→ Requirement: Go through the material and copy each line that includes "Coccidioides".
---------------
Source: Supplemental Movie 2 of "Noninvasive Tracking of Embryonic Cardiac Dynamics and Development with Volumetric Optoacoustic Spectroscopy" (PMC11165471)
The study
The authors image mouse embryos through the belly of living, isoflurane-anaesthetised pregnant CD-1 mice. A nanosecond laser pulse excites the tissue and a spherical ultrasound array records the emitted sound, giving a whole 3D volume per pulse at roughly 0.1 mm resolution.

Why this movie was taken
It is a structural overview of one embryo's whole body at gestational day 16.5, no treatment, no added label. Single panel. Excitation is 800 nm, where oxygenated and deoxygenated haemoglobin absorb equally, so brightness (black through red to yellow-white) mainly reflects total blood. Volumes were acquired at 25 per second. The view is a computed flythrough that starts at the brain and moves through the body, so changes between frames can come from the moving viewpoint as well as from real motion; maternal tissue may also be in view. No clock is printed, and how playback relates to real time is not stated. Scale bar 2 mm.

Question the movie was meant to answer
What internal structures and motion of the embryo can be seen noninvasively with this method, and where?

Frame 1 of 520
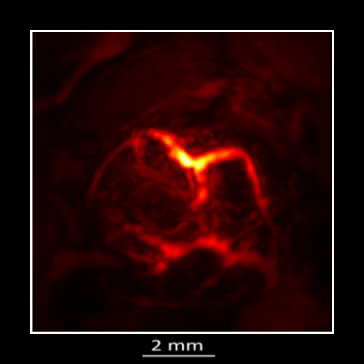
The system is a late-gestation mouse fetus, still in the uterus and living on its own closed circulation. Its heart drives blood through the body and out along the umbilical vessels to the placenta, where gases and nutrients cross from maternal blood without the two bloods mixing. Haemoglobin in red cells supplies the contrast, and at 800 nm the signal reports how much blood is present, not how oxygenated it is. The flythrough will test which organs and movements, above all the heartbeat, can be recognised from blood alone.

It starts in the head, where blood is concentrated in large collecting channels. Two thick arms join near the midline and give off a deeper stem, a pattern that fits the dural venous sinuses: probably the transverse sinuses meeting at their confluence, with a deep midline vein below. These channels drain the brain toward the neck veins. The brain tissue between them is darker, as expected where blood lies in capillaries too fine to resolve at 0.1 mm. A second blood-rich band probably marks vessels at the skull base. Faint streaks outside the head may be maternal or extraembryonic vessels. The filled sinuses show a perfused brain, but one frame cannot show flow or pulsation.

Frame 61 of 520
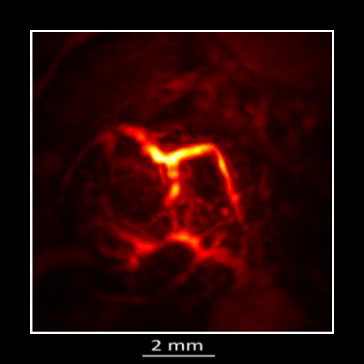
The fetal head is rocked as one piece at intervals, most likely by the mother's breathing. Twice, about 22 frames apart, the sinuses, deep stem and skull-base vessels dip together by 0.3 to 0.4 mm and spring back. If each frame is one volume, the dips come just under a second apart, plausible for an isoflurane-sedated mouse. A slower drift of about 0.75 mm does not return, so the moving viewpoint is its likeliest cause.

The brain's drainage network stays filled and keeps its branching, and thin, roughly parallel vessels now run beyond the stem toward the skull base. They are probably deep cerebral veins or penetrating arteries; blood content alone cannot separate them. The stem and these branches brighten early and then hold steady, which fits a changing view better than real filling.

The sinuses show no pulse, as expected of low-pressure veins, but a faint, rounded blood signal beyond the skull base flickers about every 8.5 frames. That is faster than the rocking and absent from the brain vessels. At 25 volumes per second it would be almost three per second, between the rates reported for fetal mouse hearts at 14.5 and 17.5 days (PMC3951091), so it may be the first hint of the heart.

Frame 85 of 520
---------------
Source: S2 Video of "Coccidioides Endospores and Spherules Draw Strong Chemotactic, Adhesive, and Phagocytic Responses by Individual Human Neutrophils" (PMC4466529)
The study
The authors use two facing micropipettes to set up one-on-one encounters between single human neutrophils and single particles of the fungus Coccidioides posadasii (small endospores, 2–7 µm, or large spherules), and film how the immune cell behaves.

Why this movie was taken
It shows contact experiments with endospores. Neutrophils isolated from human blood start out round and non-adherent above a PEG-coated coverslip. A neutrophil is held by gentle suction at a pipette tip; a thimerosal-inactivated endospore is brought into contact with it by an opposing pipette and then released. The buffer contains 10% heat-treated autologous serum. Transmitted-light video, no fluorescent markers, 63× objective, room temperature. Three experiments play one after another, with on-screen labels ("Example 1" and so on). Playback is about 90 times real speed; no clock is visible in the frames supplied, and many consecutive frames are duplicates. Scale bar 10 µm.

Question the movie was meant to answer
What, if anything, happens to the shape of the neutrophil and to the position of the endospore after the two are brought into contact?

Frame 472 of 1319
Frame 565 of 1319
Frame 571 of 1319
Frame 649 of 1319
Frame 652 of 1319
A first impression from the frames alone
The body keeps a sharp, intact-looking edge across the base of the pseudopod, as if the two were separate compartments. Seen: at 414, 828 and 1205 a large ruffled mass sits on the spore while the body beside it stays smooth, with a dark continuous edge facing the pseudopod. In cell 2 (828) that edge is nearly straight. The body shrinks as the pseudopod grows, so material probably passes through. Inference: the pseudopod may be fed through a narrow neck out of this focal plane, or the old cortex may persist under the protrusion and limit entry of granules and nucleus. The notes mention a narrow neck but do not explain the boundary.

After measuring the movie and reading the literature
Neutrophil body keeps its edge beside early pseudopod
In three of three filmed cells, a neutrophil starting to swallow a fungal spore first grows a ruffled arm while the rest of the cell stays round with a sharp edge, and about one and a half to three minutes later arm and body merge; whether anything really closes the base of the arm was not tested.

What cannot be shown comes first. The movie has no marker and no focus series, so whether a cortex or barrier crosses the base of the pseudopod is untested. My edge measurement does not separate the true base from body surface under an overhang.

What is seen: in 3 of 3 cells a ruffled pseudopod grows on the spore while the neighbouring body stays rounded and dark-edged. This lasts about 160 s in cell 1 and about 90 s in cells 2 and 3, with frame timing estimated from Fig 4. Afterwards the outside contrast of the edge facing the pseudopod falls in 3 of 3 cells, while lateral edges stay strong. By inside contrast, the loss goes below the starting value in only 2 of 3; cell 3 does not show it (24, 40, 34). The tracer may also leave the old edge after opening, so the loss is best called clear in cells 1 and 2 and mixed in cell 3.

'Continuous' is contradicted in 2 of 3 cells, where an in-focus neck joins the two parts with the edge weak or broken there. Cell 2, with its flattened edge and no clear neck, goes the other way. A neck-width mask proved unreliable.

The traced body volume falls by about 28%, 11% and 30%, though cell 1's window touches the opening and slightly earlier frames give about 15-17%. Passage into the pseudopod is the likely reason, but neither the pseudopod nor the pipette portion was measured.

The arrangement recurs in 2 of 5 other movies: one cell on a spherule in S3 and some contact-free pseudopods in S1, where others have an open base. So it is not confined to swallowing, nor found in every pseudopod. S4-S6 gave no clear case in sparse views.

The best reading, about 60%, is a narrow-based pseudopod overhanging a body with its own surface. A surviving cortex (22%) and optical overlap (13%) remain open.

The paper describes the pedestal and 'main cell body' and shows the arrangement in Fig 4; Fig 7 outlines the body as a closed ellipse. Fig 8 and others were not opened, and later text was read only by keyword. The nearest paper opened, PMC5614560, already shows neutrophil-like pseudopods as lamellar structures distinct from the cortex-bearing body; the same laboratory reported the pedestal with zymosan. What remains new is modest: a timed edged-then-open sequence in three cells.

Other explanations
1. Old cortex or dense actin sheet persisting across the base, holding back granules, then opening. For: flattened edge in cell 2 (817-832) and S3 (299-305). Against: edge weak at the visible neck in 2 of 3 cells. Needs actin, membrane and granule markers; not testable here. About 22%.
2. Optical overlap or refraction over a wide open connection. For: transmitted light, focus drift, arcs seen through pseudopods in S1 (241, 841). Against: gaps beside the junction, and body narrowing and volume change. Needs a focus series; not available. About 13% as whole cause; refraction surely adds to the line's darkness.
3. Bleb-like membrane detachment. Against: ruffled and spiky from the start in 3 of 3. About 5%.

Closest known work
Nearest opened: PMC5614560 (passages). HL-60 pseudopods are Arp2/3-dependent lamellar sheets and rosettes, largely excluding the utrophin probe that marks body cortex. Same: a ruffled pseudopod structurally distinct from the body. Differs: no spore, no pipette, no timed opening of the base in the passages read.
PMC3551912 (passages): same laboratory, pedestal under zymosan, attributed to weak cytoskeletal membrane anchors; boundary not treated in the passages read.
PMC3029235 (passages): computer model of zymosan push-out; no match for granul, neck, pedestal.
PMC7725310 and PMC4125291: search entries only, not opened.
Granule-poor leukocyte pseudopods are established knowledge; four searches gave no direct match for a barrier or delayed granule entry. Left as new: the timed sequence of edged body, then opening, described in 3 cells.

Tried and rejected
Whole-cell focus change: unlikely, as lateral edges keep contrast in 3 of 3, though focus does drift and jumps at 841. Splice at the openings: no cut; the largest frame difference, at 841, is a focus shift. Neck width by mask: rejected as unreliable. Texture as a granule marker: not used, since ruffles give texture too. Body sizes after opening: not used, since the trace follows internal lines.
---------------
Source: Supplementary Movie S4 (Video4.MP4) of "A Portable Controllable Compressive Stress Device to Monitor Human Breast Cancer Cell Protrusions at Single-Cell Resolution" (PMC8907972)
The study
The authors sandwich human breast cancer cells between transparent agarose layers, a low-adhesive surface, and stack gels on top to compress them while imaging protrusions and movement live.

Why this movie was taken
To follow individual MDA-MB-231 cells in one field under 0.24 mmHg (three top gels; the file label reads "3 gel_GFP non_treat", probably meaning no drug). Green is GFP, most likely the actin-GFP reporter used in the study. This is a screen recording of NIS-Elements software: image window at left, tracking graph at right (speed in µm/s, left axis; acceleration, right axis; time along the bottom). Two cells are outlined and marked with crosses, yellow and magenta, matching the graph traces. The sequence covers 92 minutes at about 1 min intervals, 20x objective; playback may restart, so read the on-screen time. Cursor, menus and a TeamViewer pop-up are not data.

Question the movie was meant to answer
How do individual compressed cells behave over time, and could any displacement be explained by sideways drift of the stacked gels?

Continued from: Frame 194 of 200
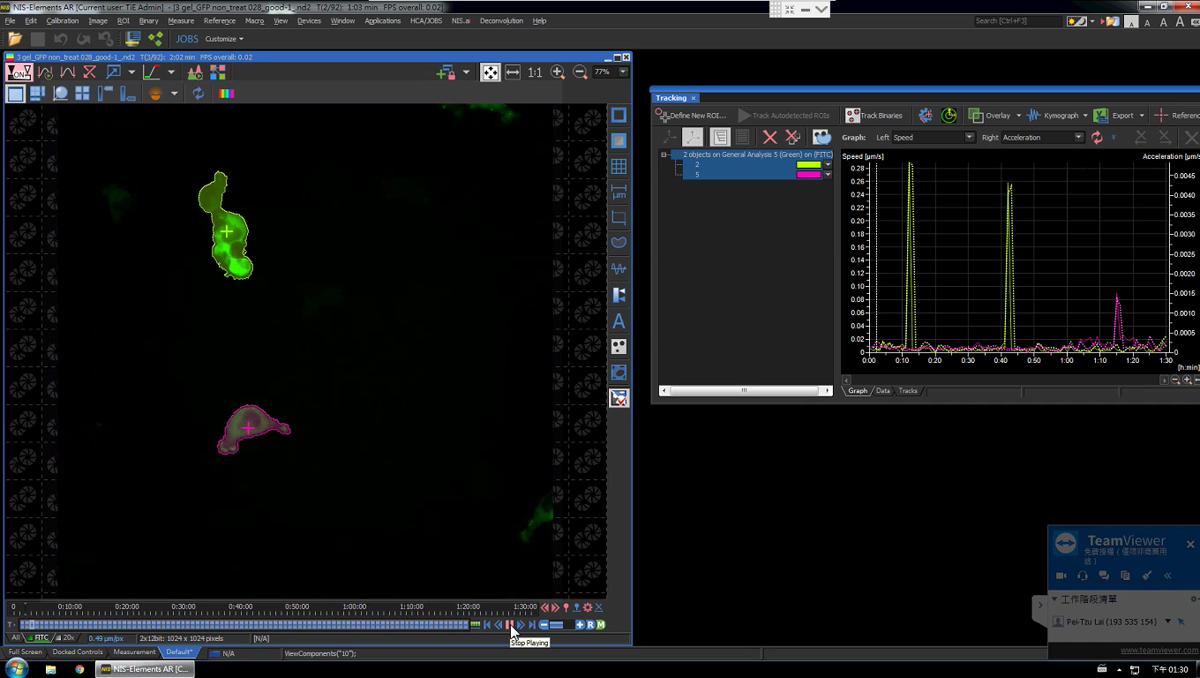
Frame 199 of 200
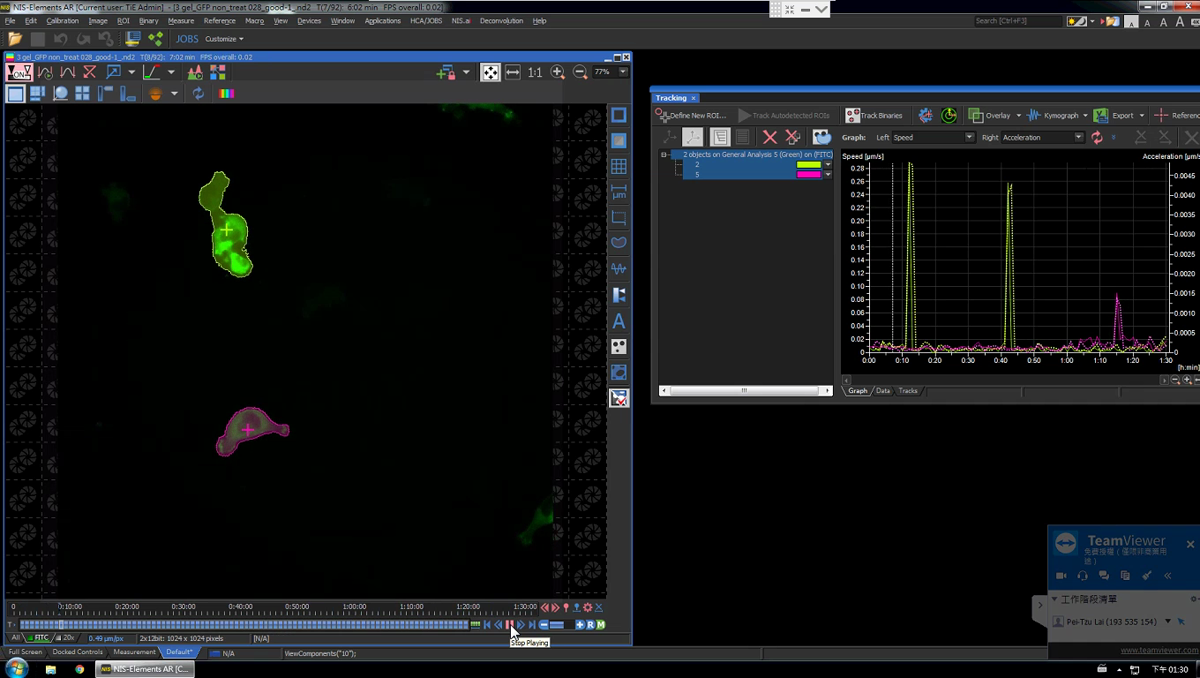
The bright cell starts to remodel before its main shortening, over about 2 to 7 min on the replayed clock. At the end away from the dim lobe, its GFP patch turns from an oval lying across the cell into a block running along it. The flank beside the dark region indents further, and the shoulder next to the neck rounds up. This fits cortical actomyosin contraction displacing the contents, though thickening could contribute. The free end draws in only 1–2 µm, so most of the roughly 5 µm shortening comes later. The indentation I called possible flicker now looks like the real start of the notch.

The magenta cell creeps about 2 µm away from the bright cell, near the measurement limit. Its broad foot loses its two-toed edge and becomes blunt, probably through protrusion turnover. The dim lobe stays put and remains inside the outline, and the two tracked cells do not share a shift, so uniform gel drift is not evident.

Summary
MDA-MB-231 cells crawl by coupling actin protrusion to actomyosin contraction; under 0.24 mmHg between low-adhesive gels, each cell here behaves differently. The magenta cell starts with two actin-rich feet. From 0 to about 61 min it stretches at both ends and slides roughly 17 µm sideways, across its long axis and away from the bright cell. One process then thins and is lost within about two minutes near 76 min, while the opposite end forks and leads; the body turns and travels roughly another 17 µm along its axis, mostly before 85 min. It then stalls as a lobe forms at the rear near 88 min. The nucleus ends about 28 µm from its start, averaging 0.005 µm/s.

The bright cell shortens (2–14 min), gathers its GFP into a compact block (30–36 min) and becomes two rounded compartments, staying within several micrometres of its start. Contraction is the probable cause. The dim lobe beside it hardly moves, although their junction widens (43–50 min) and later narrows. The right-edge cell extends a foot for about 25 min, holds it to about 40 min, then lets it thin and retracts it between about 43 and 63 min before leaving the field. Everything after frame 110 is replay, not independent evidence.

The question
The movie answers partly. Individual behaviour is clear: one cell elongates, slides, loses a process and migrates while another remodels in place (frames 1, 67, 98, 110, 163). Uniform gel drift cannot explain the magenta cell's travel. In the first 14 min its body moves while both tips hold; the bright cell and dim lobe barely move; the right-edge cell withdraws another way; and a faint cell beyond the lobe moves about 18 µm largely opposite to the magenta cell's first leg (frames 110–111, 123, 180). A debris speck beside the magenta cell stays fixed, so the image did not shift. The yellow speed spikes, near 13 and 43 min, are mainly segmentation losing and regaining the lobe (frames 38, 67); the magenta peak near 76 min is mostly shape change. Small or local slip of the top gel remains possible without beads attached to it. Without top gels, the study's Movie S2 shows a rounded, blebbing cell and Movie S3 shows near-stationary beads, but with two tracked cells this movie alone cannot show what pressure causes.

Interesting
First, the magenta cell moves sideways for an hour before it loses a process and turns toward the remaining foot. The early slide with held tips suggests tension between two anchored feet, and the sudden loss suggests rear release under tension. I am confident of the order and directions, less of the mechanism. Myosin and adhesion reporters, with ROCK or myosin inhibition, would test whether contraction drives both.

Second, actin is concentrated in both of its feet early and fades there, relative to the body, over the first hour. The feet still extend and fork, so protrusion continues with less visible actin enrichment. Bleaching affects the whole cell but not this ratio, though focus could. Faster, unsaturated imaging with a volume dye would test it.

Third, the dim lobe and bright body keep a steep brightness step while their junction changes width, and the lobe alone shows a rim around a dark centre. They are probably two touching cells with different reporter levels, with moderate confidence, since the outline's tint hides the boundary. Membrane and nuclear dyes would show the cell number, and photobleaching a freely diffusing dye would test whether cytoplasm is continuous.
---------------
→ Task response:
Source: S2 Video of "Coccidioides Endospores and Spherules Draw Strong Chemotactic, Adhesive, and Phagocytic Responses by Individual Human Neutrophils" (PMC4466529)
The authors use two facing micropipettes to set up one-on-one encounters between single human neutrophils and single particles of the fungus Coccidioides posadasii (small endospores, 2–7 µm, or large spherules), and film how the immune cell behaves.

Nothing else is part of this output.